*** Opening Data for analysis ***

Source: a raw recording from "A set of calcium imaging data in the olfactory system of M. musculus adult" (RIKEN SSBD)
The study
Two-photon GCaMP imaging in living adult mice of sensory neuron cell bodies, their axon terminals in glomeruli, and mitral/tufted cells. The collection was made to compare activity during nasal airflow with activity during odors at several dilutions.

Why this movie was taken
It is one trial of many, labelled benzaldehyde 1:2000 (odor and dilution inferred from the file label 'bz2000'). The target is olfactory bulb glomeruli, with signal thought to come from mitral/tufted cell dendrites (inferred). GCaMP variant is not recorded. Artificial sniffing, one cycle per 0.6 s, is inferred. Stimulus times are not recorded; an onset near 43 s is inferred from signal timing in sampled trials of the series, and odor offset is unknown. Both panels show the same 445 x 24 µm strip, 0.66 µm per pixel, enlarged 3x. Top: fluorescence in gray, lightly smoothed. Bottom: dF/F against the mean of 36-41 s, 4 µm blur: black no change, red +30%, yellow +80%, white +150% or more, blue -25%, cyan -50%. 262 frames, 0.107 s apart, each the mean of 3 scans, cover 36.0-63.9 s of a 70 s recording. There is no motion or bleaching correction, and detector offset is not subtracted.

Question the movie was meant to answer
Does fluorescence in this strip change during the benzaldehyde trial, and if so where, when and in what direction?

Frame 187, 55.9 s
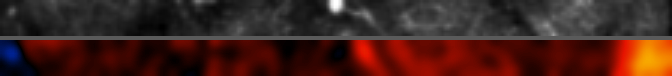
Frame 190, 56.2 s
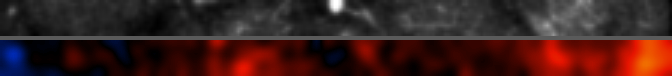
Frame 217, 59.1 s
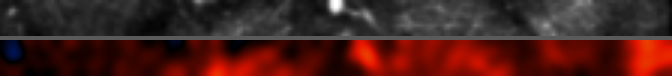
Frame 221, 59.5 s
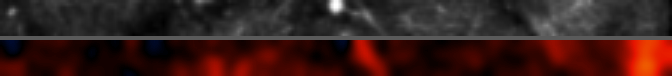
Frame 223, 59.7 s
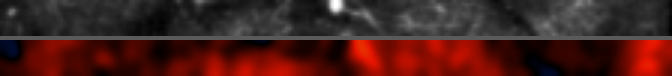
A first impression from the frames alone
Off-response is spread over at least three separated sites and is not confined to one glomerulus. Frames: at 56.2-58.2 s, as the far-end and dimmer tufts fall quiet, a compact patch in the tufts on the bright body's other side reaches about 30% by eye, and its fine structure brightens. The small spot surges at about 57 s. Both coincide with the rise of the brightest neuropil, about 200 µm away. The notes averaged the first site to about 13% and treated the small spot separately. Inference: odor offset may recruit a distributed second population, through shared release from inhibition, interneuron or centrifugal input, or sensory neurons that respond at offset. Weakly and strongly driven sites would then form two complementary ensembles in time. A common axial shift at valve closure could also brighten separated structures together.

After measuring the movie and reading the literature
One clear, two weaker brightenings after smell response
As a mouse's response to a smell collapsed in one trial, one smell-processing patch clearly brightened, while a second patch about 0.2 mm away and a small nearby spot brightened less securely and did not clearly form one group with it.

What cannot be tested comes first: there is one odor trial, no blank valve, no stimulus trace and no depth measurement. The only other movie is an airflow step without odor.

As the benzaldehyde response collapses at about 55.9 s, one of the three named places brightens beyond every null used. The brightest neuropil stays near baseline through the odor, reaches about 36% at 57-58 s, and returns by 60-61 s. Of 165 blocks in the strip, 22 exceed the largest pre-odor increase, 16 of them here and 5 in the tuft or spot. Only 9 exceed the largest increase seen anywhere during the odor, and all 9 are here.

The tuft patch, about 210 um away, steps up by 12 points and stays at 21-25% for some three seconds. That exceeds its own earlier steps (5 and 9), but it was already climbing during the odor and rises no faster than it did then. The small spot is an on-responsive site that dips and then surges; the surge is about twice its swings during odor, but the spot is cut by the strip edge and lies only 25-30 um from the tuft patch. 'At least three separated sites' is therefore narrowed to one secure site and two doubtful neighbours.

Lateral motion explains little. A focus or gain change is harder to dismiss for the tuft: its step map follows plain brightness (r 0.74), and its likeness to airflow-evoked activity disappears once brightness is removed (0.57 to 0.09). Neighbours falling at the same time argue against a uniform shift.

Do they form one ensemble? Evidence is mixed. Against: 17 of 17 rising neuropil blocks follow the sniff in opposite phase to the far-end tuft, and 5 of 5 tuft or spot blocks in phase, in both movies; at airflow onset they move in opposite directions; clustering separates them. For: both main sites reach half-rise at 56.3 s, and slow traces after offset correlate at 0.83-0.89. I favour separate local changes, at about even odds.

Release from inhibition is inference. The neuropil's change at odor onset lies within noise (-0.011), and the tuft patch was not suppressed.

Distributed OFF glomeruli complementary to ON glomeruli in mouse mitral/tufted dendrites are already in print (PMC13066794), as are OFF juxtaglomerular cells (PMC3578271). What is left as possibly new is that off-active sites may have opposite sniff phases, a lead from one strip. The source paper could not be read.

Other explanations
1. Axial shift or focus gain: about 15% overall, about 25% for the tuft patch. Not tested: depth was not measured. For: the tuft's step map follows plain brightness (r 0.74), and after removing brightness its match to the airflow-evoked map falls from 0.57 to 0.09, so that map does not establish activity. The left cell dims 15% during odor and recovers at 56-60 s. Against: neighbours fall at the same moment, and the neuropil map keeps a relation to the airflow-evoked map (partial r -0.76).
2. Lateral motion: under 5%. Fits R2 0.01-0.04; measured offsets predict under 1% at the tuft patch, though up to 5-8% at the edge-cut spot.
3. Tuft rise as a delayed or slow change begun during odor: about 35% for that site. For: early climb, and a rise no faster than during odor. Against: flat trend over 50-55.8 s, excess +0.115.
4. Spot as ongoing fluctuation of an on-responsive element: about 50% for that site. Its surge is twice the odor-period swings but is one event.
5. Common drive (network rebound or centrifugal input) reaching sites of different phase: about 20%; the trace correlations of 0.83-0.89 fit it.
6. Sensory neurons responding at offset, or residual odor: about 10%; not separable in these data.

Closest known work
NEAREST: PMC13066794 (opened, passages and discussion). Same: two-photon imaging of mitral/tufted glomerular dendrites, nearly exclusive and anticorrelated ON and OFF glomerular sets across the dorsal bulb, release from inhibition proposed. Differs: awake, 5 s odors, ten-trial blocks, hundreds of glomeruli. Left as possibly new: opposite sniff phase of off-active sites, which the passages read do not mention.
PMC3578271 (opened, passages): OFF juxtaglomerular cells proved by three stimulus durations; inhibited glomerular neuropil. Differs: synthetic dyes, short pulses.
PMC3610170 (opened, passages): odor offset can give apparent responses through sniff bursts in awake mice. Here the rhythm is fixed near 0.6 s.
PMC8059884 (opened, passages): suppressed mitral/tufted calcium nearly always comes with suppressed glutamate input, a caution against assuming lateral inhibition.
PMC6597857 (opened, passages): inhalation-linked suppression in mitral/tufted cells under artificial inhalation, also to clean air; related to the antiphase neuropil.

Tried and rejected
Corrected on recheck: (a) the brightest neuropil's step is not eight times any baseline swing, only about 2.6 times once decreases are counted; (b) its dip at odor onset is within noise; (c) the tuft map's likeness to airflow activity (r 0.80, late minus baseline) is largely shared brightness, partial r 0.54, and 0.09 for the step itself; (d) the spot's surge does exceed its odor-period swings when measured trough to peak.
PROCESSING: the movie is a mean of 3 scans, blurred by 4 um, colour-coded, compressed, an excerpt of 70 s, without offset subtraction or motion correction. Averaging and blur cannot make a 2 s, site-specific rise, but they round latencies (0.64 s smoothing was added here) and bleed signal between sites 25-30 um apart only weakly. Offset and black level scale percentages: the gray panel exaggerates dark areas (false hot patch at columns 47-54), so the colour panel was used. Places and windows were chosen after seeing the response, which favours the weaker sites; hence the field-wide nulls.
Also rejected: lateral motion, duplicated frames and saturation, bright-body centroid as motion marker (its width changes with the adjoining dendrite), bursts at 59-60 s as off-responses (similar bursts with airflow near 61 s).

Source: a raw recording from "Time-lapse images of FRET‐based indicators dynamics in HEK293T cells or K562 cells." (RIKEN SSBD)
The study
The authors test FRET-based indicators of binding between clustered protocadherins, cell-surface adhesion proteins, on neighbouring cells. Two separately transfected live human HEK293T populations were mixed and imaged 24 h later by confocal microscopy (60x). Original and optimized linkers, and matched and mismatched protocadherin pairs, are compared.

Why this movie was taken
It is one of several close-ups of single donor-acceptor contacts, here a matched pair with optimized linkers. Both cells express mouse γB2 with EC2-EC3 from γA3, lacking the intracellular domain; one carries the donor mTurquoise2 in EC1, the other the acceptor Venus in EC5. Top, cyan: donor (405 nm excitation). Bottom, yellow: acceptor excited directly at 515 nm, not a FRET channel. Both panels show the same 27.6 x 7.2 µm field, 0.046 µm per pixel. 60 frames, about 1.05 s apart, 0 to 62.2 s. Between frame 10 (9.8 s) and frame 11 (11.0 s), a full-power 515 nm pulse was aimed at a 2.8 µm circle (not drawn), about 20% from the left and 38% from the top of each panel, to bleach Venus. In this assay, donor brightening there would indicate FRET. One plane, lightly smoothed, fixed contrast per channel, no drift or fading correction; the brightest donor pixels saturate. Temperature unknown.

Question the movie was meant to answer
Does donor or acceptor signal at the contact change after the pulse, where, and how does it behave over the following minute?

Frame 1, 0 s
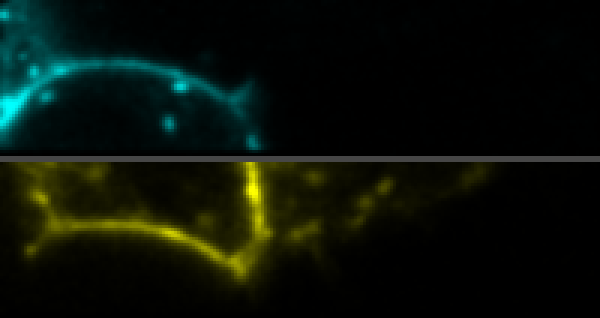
Two HEK293T cells meet along a curved junction, each presenting the same protocadherin. In other work, clustered protocadherins bind across the gap as antiparallel dimers, EC1 facing EC4 and EC2 facing EC3, with EC2-EC3 largely setting who matches whom. That geometry should bring mTurquoise2 in one cell's EC1 near Venus in the partner's EC5, letting Venus quench the donor by FRET. Without the intracellular domain, adhesion is tested largely apart from cytoplasmic signalling, and such truncations often reach the surface better. Destroying Venus will ask whether the donor is released from quenching.

Now, before the pulse, the contact is already established: donor and Venus follow the same arc, donor cell below and acceptor cell above. This overlap is compatible with binding but cannot prove it, since light microscopy does not resolve the intercellular gap. The planned bleach spot covers the arc's crest, leaving its flanks as references.

The donor cell also holds bright puncta inside the arc without clear Venus counterparts, probably trafficking vesicles carrying its own protein. Venus is brightest on a border leaving the junction's far end, where donor is largely absent, perhaps a contact between two acceptor cells. The donor-rich membrane at the opposite end is near saturation, so brightening there could be missed.

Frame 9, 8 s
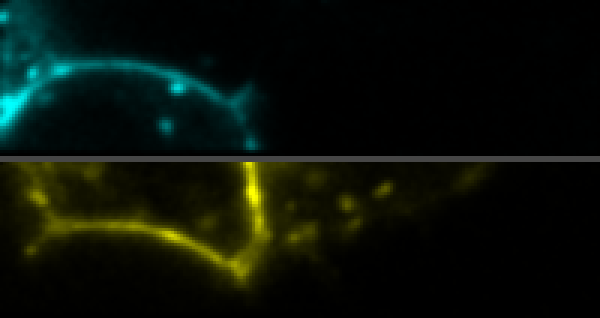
The junction holds steady before the pulse: mTurquoise2 and Venus keep the same arc, the donor's brightness at the crest varying by only about 1% while Venus fades by about 5% under routine imaging. A Venus-rich patch just past the crest, toward the far corner, also stays in place for 8 s. This fits protocadherins held in a slowly remodelling adhesive assembly, but a steady pattern could hide molecules exchanging within it; any Venus return after bleaching will test that. Against so quiet a donor baseline, even a small abrupt change at the crest after the pulse would stand out.

Compartments inside the cells are more mobile. Beyond the bright Venus border, an elongated Venus structure resolves into two puncta by about 3 s, one shifting less than a micrometre, probably vesicles separating. In the donor cell, one punctum beneath the near end of the arc fades sharply between about 5 and 7 s, probably leaving the focal plane, while others creep only slightly. Vesicles drifting near the arc could therefore mimic local donor changes.

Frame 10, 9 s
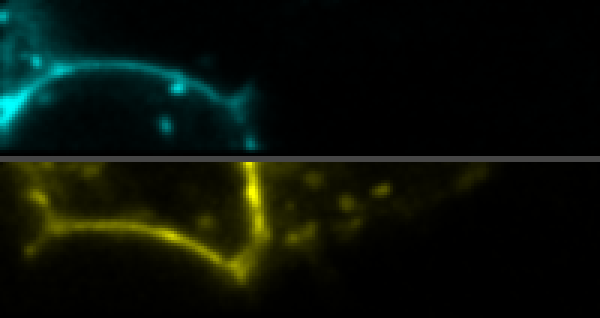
The junction remains steady just before the pulse: mTurquoise2 and Venus keep their shared arc, with no clear change at the crest. The donor baseline for the FRET test is therefore stable.

Membrane traffic beside the junction is faster than its anchored proteins. A donor punctum just outside the arc's near end shifts roughly 0.6 µm away from the arc in about 1 s. If it is the same vesicle in both frames, this speed is compatible with motor-driven transport, though one step cannot rule out passive motion or a different vesicle entering focus. Its position amid hazy donor signal beyond the arc suggests a second donor-expressing cell there, so the near-saturated membrane may be a donor-donor contact. The donor-rich patch on the arc's near shoulder dims slightly, but this is close to ordinary flicker and lies outside the planned bleach spot.

In the acceptor cell, a Venus punctum above the far flank becomes clearer, probably a vesicle moving into focus.

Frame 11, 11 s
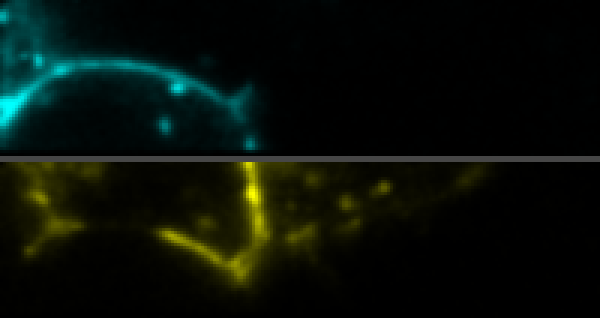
The pulse has destroyed about 90% of Venus fluorescence at the arc's crest, leaving a gap about 3.5 µm long, slightly wider than the targeted circle. The protein and junction need not have gone anywhere: mTurquoise2 still traces an unbroken membrane through the gap. Venus haze in the acceptor cell just above the crest falls to about a fifth, as expected from light reaching that cell's nearby membrane or cytoplasm.

Along that stretch, the donor jumps by about 24%, far beyond its 1% flicker before the pulse, while the far flank gains only a few percent. The gain is largest where Venus loss is greatest and tapers off toward both bleach edges. This is the pattern expected if paired protocadherins had let Venus quench mTurquoise2, and would correspond to an apparent FRET efficiency near 20%. Photoconverted Venus, or cyan proteins activated directly by yellow-excitation light (10 to 15% in other work on CFP and Cerulean, PMC3072413), could also contribute.

Venus on both flanks remains bright beyond fairly sharp bleach edges, although the crest side of the rich patch has been partly bleached. Unbleached protein has therefore not visibly refilled the crest, though this first view comes too soon to judge exchange.

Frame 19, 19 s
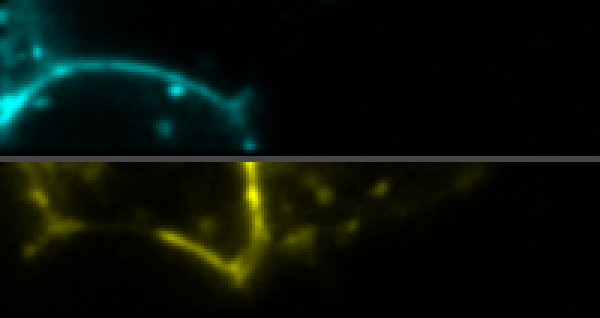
The bleached stretch of junction is not being resupplied: eight seconds on, the Venus gap is still about 3.5 µm long, crossed only by a faint line at roughly 9% of the original contact signal, and its far edge is as sharp as before. A freely diffusing membrane protein, at a typical 0.1 µm²/s, should have blurred those edges by roughly a micrometre. Most acceptor protocadherin therefore seems held in place, probably by trans pairing combined with cis assembly into a zipper-like lattice, as described in other work (PMC8901172). Lacking its intracellular domain, it is unlikely to be held by direct cytoplasmic anchoring through that domain.

The acceptor cell's interior behaves differently. Venus haze just above the crest, cut to about a fifth by the pulse, has already risen to about a third, so some protein away from the contact, in internal membranes or out-of-focus surface, probably exchanges within seconds.

Along the crest, mTurquoise2 keeps its gain of about 24% without decline. This persistence rules out flicker and favours dequenching, although lasting Venus photoproduct remains possible.

Vesicles keep moving: beyond the Venus-rich border, one punctum travels about 1 µm toward it. In the donor cell, a faint punctum reappears beneath the arc's near end, supporting the earlier focus explanation if it is the same one.

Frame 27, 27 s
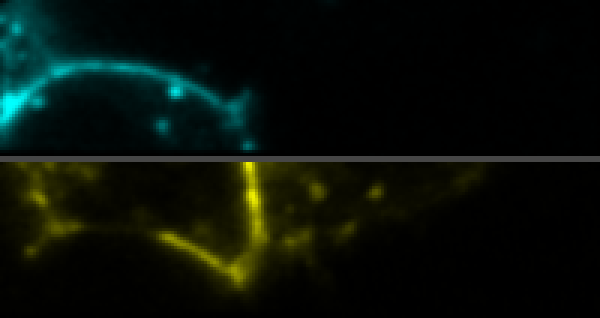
The acceptor protocadherin stays locked in the junction. Sixteen seconds after the pulse, the Venus gap is still about 3.5 µm long and its far-flank edge remains sharp. Free diffusion at 0.1 µm²/s would by now have spread acceptor protocadherin nearly 2 µm inward from each side, filling much of the gap, so the case for most of it being trapped in an adhesive assembly is stronger. With no visible acceptor return to requench it, mTurquoise2 along the crest should stay bright. It does, still about a quarter above its level before the pulse, which suits dequenching but does not exclude a lasting Venus photoproduct.

In the probable second donor cell, a vesicle carrying mTurquoise2 moves away from the junction by about 1.4 µm. It creeps at first, speeds up from about 22 s, covers roughly 0.7 µm in two seconds around 26 s, then slows. This pause-and-run pattern makes motor-driven transport more likely. Two Venus puncta beyond the bright border shift only 0.3 to 0.5 µm toward it, and the faint one above the far flank fades, probably by leaving focus.

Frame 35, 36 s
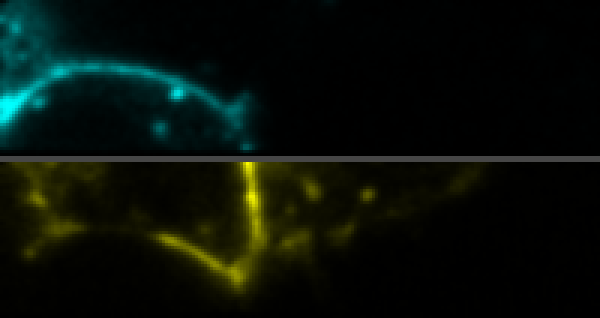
The acceptor protocadherin remains largely trapped. Twenty-five seconds after the pulse, a dark Venus gap still about 3.5 µm long separates the flanks, and its far edge has not blurred. The near edge may have softened by about 0.2 µm. If real, that could be slow exchange at the margin of the adhesive assembly, though the weak, uneven signal there makes it uncertain. Free diffusion at 0.1 µm²/s would have moved protein about 2 µm from each side, so any mobile fraction here is small or much slower.

In the donor cell, mTurquoise2 along the crest holds its gain of about a quarter when followed along the slowly moving arc. It shows no requenching, as expected while Venus has not returned.

Traffic is slower now. The vesicle that ran through the probable second donor cell stays nearly still, while a Venus punctum beyond the bright border wavers back and forth and ends only about 0.4 µm closer to it, consistent with tethered or confined vesicles.

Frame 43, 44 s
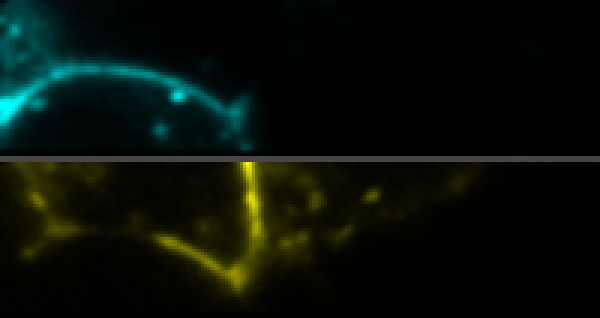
The adhesive junction is still barely exchanging acceptor protocadherin. Thirty-three seconds after the pulse, a gap of about 3.5 µm remains in Venus, crossed only by a faint line, and the slight softening of its near edge has not clearly progressed. The bleached molecules probably still occupy their places in the assembly, blocking visible replacement by fluorescent neighbours. mTurquoise2 remains continuous and steady along the crest, as expected if the donor's partners still lack a working acceptor, though this plateau cannot separate dequenching from a stable Venus photoproduct.

Membrane compartments keep rearranging. Beyond the Venus-rich border, one punctum travels about 0.6 µm roughly parallel to that border, while a fainter spot becomes distinct behind it from about 37 s; they may be separating vesicles, or a second one may be entering focus. In the donor cell, a faint punctum becomes clearer near the junction's far corner from about 40 s, probably a vesicle coming into focus.

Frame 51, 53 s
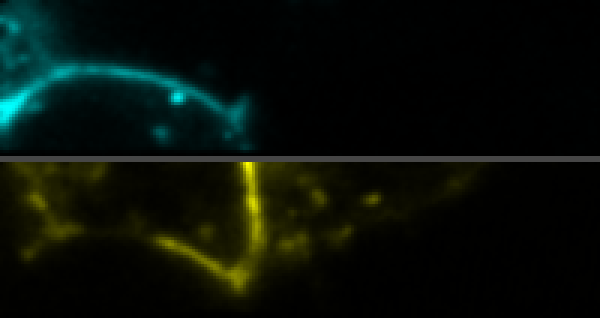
The acceptor protocadherin still is not refilling the crest. Forty-two seconds after the pulse, the Venus gap remains about 3.5 µm long and its flank edges are as sharp as at 44 s. If the edges have spread by less than about 0.4 µm, most of the protein diffuses at no more than roughly 0.002 µm²/s, about fifty times slower than the free value assumed earlier. No Venus vesicle visibly delivers new protein to the crest either. mTurquoise2 there stays continuous and about 30% above its level before the pulse, so the donor shows no sign of requenching.

Vesicles make only small moves. In the donor cell, the punctum beneath the arc's near end merges into the membrane haze by 53 s, through defocus, approach or fusion. In the acceptor cell, the punctum above the far flank becomes clearer again, favouring movement through focus if it is the same one.

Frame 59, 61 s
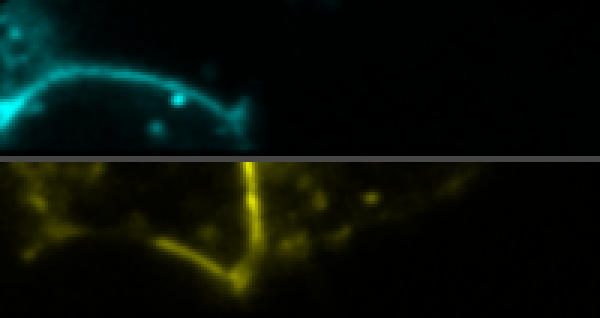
The acceptor protocadherin remains locked in place as the record nears its end. Fifty seconds after the pulse, the Venus gap is still about 3.5 µm long, crossed by the same faint line at about 8% of the original contact signal, and its far-flank edge is no more blurred. Acceptor protocadherin that is neither exchanging laterally nor being delivered in bulk suits a long-lived adhesive assembly.

mTurquoise2 stays continuous along the crest with no decline, its last few percent of upward drift being shared by the unbleached far flank over the minute. A single abrupt rise that then holds is what lasting dequenching predicts when no working acceptor returns. A stable Venus photoproduct would look alike within this contact, so the mismatched pair, with similar Venus loss at its contact, is the decisive control.

In the donor cell, a deep vesicle creeps only about 0.3 µm toward the junction, probably confined. The punctum beneath the arc's near end persists as a small bump on the membrane, so complete fusion looks unlikely. The acceptor punctum above the far flank varies slightly in sharpness, fitting small focus changes.

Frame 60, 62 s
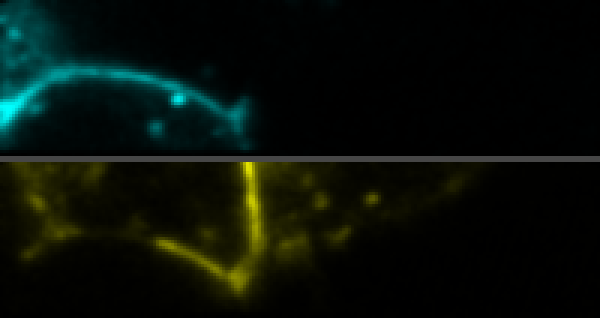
The junction does not visibly change in this last second. The acceptor protocadherin still leaves the crest dark, with the gap about 3.5 µm long and its far-flank edge sharp. mTurquoise2 runs unbroken through that stretch, and its slightly patchier look is within ordinary frame-to-frame flicker, so it is not evidence of requenching.

Over the 51 s since the pulse, then, Venus was lost locally with almost no recovery at the contact, while the donor rose abruptly by about a quarter and held. In two recordings of a mismatched pair, a similar Venus loss raises the donor by no more than about 3%, so photoproduct alone is an unlikely cause. The result fits matched protocadherins bound across the contact and turning over slowly. The immobility shown is the acceptor's alone: donor protein was not bleached, so its exchange is untested, although pairing would probably slow it too.

The donor cell's bump beneath the arc's near end and its deeper vesicle stay put, and the Venus puncta beyond the bright border barely shift.

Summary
Two HEK293T cells present the same protocadherin along a shared arc. In other work, these proteins pair antiparallel across the contact and assemble into zipper-like lattices (PMC8901172), which should bring donor EC1 near acceptor EC5. Before the pulse (0 to 9.8 s), mTurquoise2 and Venus keep the same arc. By 11 s the pulse has removed about 90% of Venus from about 3.5 µm of the crest, while mTurquoise2 remains continuous there and jumps by about 24%. Through 27, 53 and 62 s the Venus gap stays about 3.5 µm long, with almost no refilling of the contact, and the donor gain does not reverse. Most acceptor therefore seems trapped, probably by trans pairing and cis assembly, without direct anchoring through its missing intracellular domain.

The junction is not rigid, however. By 62 s the crest and far flank have shifted roughly 0.4 to 0.6 µm toward the donor cell, with donor and Venus moving together. Vesicles move more freely, some by more than 1 µm.

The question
Both signals change at the crest. Venus falls abruptly to about a tenth between the frames before the pulse and 11 s, and stays low through 27, 53 and 62 s; without local background, the contact only goes from about 7% to 8 or 9% of its original signal. mTurquoise2 rises by about 24% along the same stretch at 11 s, against about 1% flicker, and holds at 24 to 35% to the end when the moving arc is followed. The gain mirrors the Venus loss along the arc; the far flank rises only about 4% at the pulse and about 8% by the end.

The movie answers clearly for both signals. The donor's timing, place and persistence suit FRET dequenching, with an apparent efficiency near 20%. Venus photoproduct could mimic it within one contact, but in two mismatched recordings a similar Venus loss raises the donor by no more than about 3%, whereas a second matched contact rises by about 19%. This small comparison makes specific trans pairing the best explanation.

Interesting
1. The arc bows toward the donor cell while both proteins stay aligned, and the near end moves less than the far flank. Structures left of the near end shift only about 0.1 µm, so uniform stage drift is unlikely, while the Venus border and some vesicles beyond it shift the same way by 0.2 to 0.5 µm. The donor cell may be retracting, or the acceptor cells pushing, with adhesion intact. Confidence is moderate, since focus change could contribute. Inhibiting myosin would test this.

2. Venus haze in the acceptor cell just above the crest falls to about 20% and regains about 40%, much of it within the first 10 s, while the contact beside it stays dark. Acceptor away from the junction, in internal membranes or out-of-focus surface, may exchange freely while paired acceptor does not. Confidence is moderate for the contrast and low for the compartment. Bleaching free surface and contact separately, and bleaching the donor for its exchange, would test this.

3. A bright donor punctum just beneath the far flank stays close to the junction and shifts with it, without a clear Venus counterpart. It may be a docked vesicle of the donor cell's own protein, rather than an internalised trans pair. Confidence is moderate for tethering and low for identity. Endosomal and secretory markers, or surface labelling of each cell, would test this.

*** Closing Data for analysis ***

**What needs to be done**
Give back exactly the lines of the listing above that run from the line with "In the donor cell, mTurquoise2" to the line with "Frame 43, 44 s", inclusive.

**Response to the task**
In the donor cell, mTurquoise2 along the crest holds its gain of about a quarter when followed along the slowly moving arc. It shows no requenching, as expected while Venus has not returned.

Traffic is slower now. The vesicle that ran through the probable second donor cell stays nearly still, while a Venus punctum beyond the bright border wavers back and forth and ends only about 0.4 µm closer to it, consistent with tethered or confined vesicles.

Frame 43, 44 s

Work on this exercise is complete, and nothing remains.